Nach den Parlamentswahlen in Italien 2013, die wiederum zu unterschiedlichen Mehrheitsverhältnissen in den beiden Parlamentskammern führten, wurden Verfassungsreformen als notwendig betrachtet und intensiv diskutiert. Im Jahr 2014 legte die Regierung Renzi einen Gesetzentwurf zur Reform der Verfassung vor, vor allem in der Absicht, den Senat zu einer nicht mehr direkt gewählten Vertretung der Regionen und Gemeinden zu machen. Etliche Verfassungsrechtler kritisierten das Reformvorhaben der Regierung Renzi und unterbreiteten alternative Reformvorschläge,[3] andere Verfassungsrechtsexperten unterstützten das Reformvorhaben ausdrücklich.[4]
Am 13. Oktober 2015 stimmte der Senat der von Matteo Renzi und seiner Ministerin Maria Elena Boschi initiierten Verfassungsreform zu,[5] am 11. Januar 2016 auch die Abgeordnetenkammer.[6] Der Senat bestätigte sein Votum am 20. Januar 2016, die Abgeordnetenkammer am 12. April 2016.[7] Da die beiden Parlamentskammern die Reform nur mit absoluter und nicht mit einer Zweidrittelmehrheit billigten, wurde gemäß Artikel 138 der Verfassung ein Referendum erforderlich, das am 4. Dezember 2016 stattfand.[8][9]
Abstimmungsfrage
Die Frage, über die beim Referendum mit Ja oder Nein abgestimmt wurde, lautete:[10]
Approvate il testo della legge costituzionale concernente “Disposizioni per il superamento del bicameralismo paritario, la riduzione del numero dei parlamentari, il contenimento dei costi di funzionamento delle istituzioni, la soppressione del CNEL e la revisione del titolo V della parte II della Costituzione” approvato dal Parlamento e pubblicato nella Gazzetta Ufficiale n. 88 del 15 aprile 2016?
Im Südtirol wurde die Fragestellung wie folgt auf Deutsch gestellt:
Sind Sie für die Genehmigung des Verfassungsgesetzes betreffend „Bestimmungen zur Überwindung des paritätischen Zweikammersystems, Reduzierung der Zahl der Abgeordneten, Eindämmung der Kosten für das Funktionieren der Institutionen, Abschaffung des CNEL und Überarbeitung des 5. Titels des 2. Teils der Verfassung“, das vom Parlament genehmigt und im Gesetzesanzeiger der Republik Nr. 88 vom 15. April 2016 kundgemacht wurde?[11]
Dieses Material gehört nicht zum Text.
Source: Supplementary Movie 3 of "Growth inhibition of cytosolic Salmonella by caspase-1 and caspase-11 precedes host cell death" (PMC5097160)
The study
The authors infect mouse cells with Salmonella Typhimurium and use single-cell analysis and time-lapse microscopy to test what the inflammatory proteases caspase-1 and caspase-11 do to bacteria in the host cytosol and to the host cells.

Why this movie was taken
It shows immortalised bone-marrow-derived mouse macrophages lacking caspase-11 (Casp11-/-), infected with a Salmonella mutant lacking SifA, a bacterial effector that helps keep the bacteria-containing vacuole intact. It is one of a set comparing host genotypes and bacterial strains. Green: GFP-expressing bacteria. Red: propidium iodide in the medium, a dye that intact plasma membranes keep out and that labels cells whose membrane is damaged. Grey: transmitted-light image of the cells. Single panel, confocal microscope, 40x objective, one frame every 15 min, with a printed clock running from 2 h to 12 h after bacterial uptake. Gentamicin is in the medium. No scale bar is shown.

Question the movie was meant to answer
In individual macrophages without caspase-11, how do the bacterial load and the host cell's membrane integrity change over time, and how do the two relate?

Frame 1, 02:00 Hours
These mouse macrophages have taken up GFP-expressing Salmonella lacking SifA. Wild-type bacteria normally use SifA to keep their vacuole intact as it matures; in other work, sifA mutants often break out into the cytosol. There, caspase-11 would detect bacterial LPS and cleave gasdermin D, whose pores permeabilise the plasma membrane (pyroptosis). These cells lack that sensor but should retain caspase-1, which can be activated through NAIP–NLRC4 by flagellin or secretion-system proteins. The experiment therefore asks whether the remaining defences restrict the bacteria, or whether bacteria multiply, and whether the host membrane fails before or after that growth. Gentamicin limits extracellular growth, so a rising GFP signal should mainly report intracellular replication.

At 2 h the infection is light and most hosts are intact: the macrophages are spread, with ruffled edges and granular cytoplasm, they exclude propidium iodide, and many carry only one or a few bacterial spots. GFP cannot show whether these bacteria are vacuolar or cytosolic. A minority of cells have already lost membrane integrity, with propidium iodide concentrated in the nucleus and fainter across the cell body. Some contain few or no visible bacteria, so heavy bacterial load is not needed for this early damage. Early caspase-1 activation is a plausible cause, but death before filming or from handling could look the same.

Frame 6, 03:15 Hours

Im Gegensatz zum bestehenden Senat mit seinen 315 direkt gewählten Mitgliedern und den Senatoren auf Lebenszeit besteht der reformierte Senat aus 95 Senatoren, die die „territorialen Institutionen“ vertreten, und aus bis zu fünf Senatoren, die der Staatspräsident für besondere Verdienste für eine einmalige Periode von sieben Jahren ernennen kann. Die Staatspräsidenten werden am Ende ihrer Amtszeit weiterhin Senatoren auf Lebenszeit. Die derzeitigen Senatoren auf Lebenszeit behalten ihre Senatssitze.
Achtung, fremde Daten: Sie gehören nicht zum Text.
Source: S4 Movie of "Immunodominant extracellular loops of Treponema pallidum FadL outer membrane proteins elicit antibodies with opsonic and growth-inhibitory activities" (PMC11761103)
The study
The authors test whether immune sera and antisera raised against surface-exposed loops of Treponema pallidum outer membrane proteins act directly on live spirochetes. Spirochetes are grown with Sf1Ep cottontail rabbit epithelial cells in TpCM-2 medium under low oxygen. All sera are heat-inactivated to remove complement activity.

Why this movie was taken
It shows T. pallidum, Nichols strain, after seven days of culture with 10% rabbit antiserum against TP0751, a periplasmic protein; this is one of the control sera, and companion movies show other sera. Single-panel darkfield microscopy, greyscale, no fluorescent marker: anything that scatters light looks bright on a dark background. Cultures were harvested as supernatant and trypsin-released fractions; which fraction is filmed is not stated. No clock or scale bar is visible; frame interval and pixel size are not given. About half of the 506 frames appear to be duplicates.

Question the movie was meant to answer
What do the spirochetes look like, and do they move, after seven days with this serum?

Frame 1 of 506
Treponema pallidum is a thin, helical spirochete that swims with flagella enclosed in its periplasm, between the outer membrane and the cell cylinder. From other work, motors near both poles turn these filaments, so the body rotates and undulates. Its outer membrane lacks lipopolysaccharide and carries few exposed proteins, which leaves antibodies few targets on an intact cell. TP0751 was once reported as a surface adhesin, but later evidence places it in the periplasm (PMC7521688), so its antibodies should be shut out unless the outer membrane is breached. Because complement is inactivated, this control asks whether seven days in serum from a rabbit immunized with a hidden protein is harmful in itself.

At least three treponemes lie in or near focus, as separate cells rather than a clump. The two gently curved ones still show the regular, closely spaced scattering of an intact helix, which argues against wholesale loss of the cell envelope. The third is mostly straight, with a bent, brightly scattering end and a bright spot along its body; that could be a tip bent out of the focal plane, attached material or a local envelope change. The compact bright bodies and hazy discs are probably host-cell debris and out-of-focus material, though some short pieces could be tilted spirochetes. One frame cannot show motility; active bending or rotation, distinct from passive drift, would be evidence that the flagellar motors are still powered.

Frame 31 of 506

19 Regionalparlamente und die Landtage der beiden autonomen Provinzen Trentino und Südtirol wählen in ihrer Gebietskörperschaft jeweils einen amtierenden Bürgermeister zum Senator. Diese 21 Bürgermeister vertreten im Senat somit die kommunale Ebene.
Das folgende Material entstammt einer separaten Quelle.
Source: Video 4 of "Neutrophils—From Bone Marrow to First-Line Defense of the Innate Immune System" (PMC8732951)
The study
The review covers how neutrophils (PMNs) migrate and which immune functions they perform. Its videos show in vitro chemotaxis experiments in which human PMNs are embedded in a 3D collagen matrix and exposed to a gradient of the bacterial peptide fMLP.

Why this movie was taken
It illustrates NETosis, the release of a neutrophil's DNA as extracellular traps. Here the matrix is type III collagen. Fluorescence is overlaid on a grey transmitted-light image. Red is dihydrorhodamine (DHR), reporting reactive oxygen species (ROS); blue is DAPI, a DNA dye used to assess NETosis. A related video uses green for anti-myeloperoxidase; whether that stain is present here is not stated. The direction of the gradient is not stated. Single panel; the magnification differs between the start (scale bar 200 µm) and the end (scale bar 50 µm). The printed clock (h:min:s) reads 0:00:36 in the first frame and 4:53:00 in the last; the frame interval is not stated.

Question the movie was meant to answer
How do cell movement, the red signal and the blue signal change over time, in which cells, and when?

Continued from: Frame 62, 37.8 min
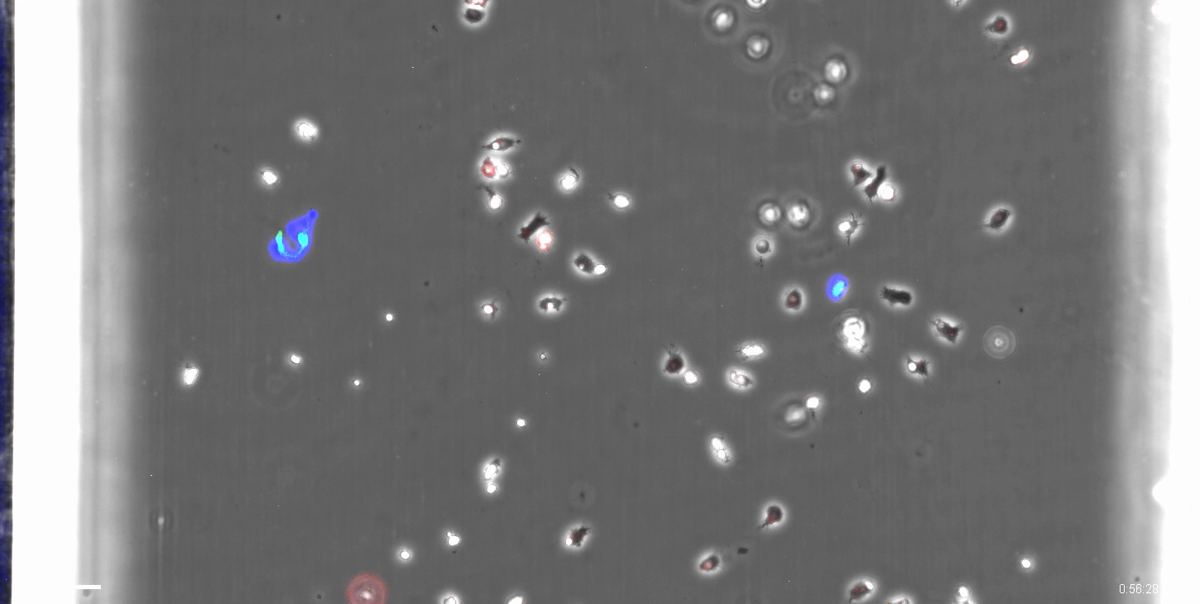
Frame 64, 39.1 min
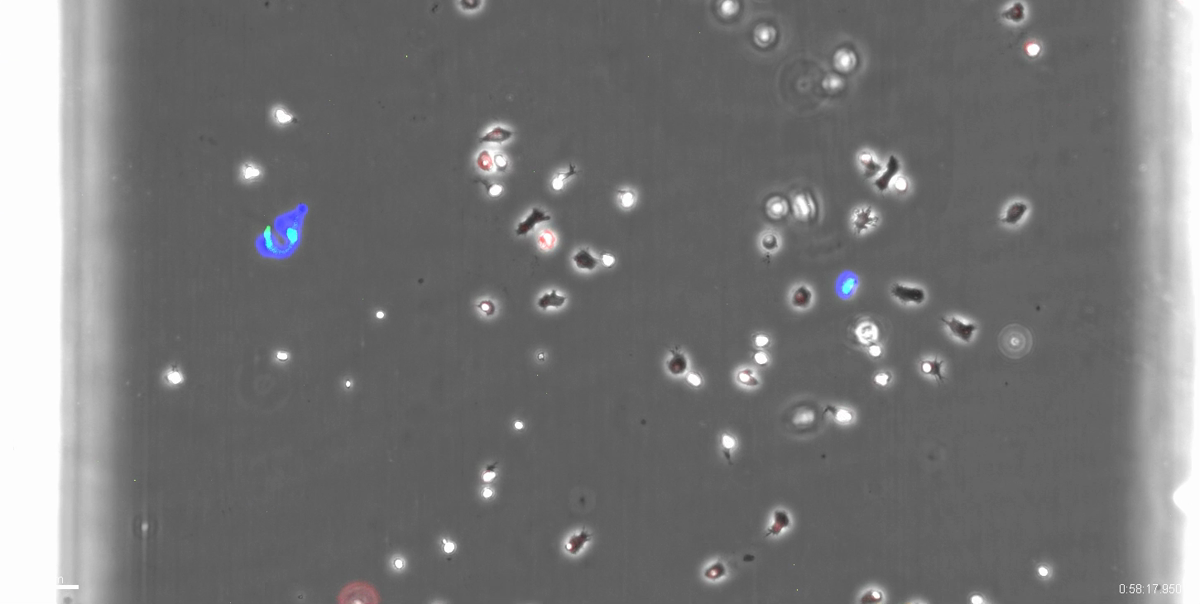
The neutrophils remain in a motile, reshaping state at about 58 min on the printed clock. Below the central-right cluster, one compact cell parts from its out-of-focus neighbour and travels roughly 20 µm, mostly late in the interval, leaving a phase-dark process behind it, probably a stretching uropod. Further down, an elongated cell contracts into a compact body with a thin tail, having moved only about 10 µm. Beside the cluster, a spiky cell instead rounds up with protrusions all around it, suggesting actin-driven probing without a dominant front. One elongated bright body resolves into two beads. Mature neutrophils do not divide, so overlapping cells separating is likelier, though one constricted cell is possible.

The rounded neighbour of the other spiky cell shows a clearer DHR rim as its bright core dims, again consistent with unmasking. Both cells near the elongated DAPI-positive object drift slightly away, so any pull by this DNA remains unsupported. No new DAPI-positive cell appears, and neither existing object expands beyond the zoom.

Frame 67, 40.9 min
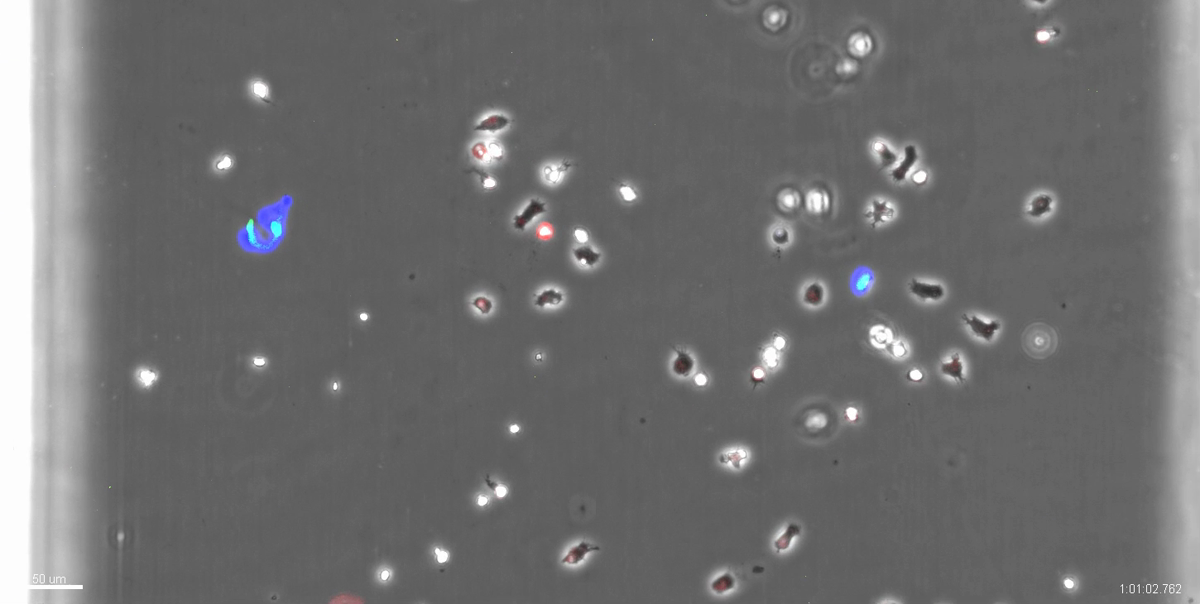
The neutrophils pass one hour on the printed clock still crawling and cycling shape. The runner that had stopped against a phase-dark neighbour now slides around it, covering about 30 µm relative to that cell in under three minutes, fastest midway. The contact was therefore a brief obstacle rather than a lasting attachment. One cell flanking the elongated DAPI-positive object moves roughly 15 µm away, again arguing against attraction.

Below the central-right DAPI-positive cell, two compact cells spread in succession, each for about one frame, then compact. Their DHR signal shows when flat and becomes obscured when phase-bright, supporting optical masking. The adjacent spiky cell loses its bright bulge early and keeps clear DHR. In the cluster nearer the elongated object, however, a rounded cell tightens late into a small bright body with stronger DHR. Contraction could concentrate the existing dye, though new ROS is possible, so masking is not universal.

It gains no detectable DAPI signal, and neither existing DAPI-positive object expands beyond the zoom.

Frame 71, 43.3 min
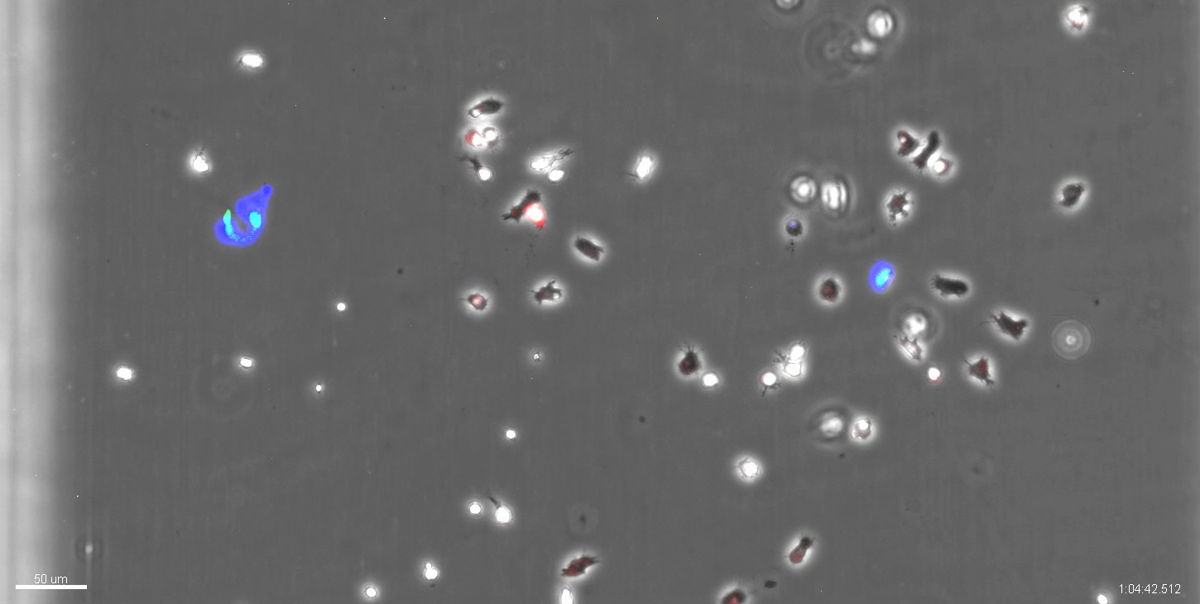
Membrane failure now becomes detectable in a further neutrophil, the first new DAPI gain since the first half hour. It is the small cell just below two out-of-focus neighbours in the right-hand group that crawled and spread until 0:50 on the clock, rounded up at 0:51 and then paled. It shows no clear DAPI signal at 1:01; a faint signal emerges at 1:02–1:03 and strengthens by 1:04:42. Rounding, loss of refractility and DNA staining thus follow one another over about 12 minutes, fitting dye entering through an increasingly leaky membrane. The signal stays within the cell, so this is not a released NET, and necrosis or late apoptosis remains possible. At most a trace of DHR signal preceded it, so a strong burst is unsupported. The cell that recently gained DHR instead broadens against its dark neighbour, still without detectable DAPI.

Some other neutrophils remain motile. The runner leaves its phase-dark neighbour and travels roughly 40 µm in under four minutes, reaching a spiky cell. Two DHR-positive cells in the lower right become rounder and brighter while DHR is obscured, again fitting optical masking. The two older DAPI-positive objects do not expand.

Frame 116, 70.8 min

74 weitere Senatoren werden von den Mitgliedern der 19 Regionalparlamente und der beiden Landtage unter ihresgleichen gewählt. Bei den Wahlen zu den Regionalparlamenten bestimmen die Wähler, welche Mitglieder des jeweiligen Regionalparlaments und Landtags zu Senatoren gewählt werden sollen. Die Regionalparlamente ratifizieren die Entscheidung der Wähler. Es wird jeweils mindestens ein Senator dieses Typs entsandt, weitere in Abhängigkeit von der Bevölkerungszahl. Dabei gilt das Verhältniswahlsystem; die Fraktionsstärken in den Regionalparlamenten müssen berücksichtigt werden.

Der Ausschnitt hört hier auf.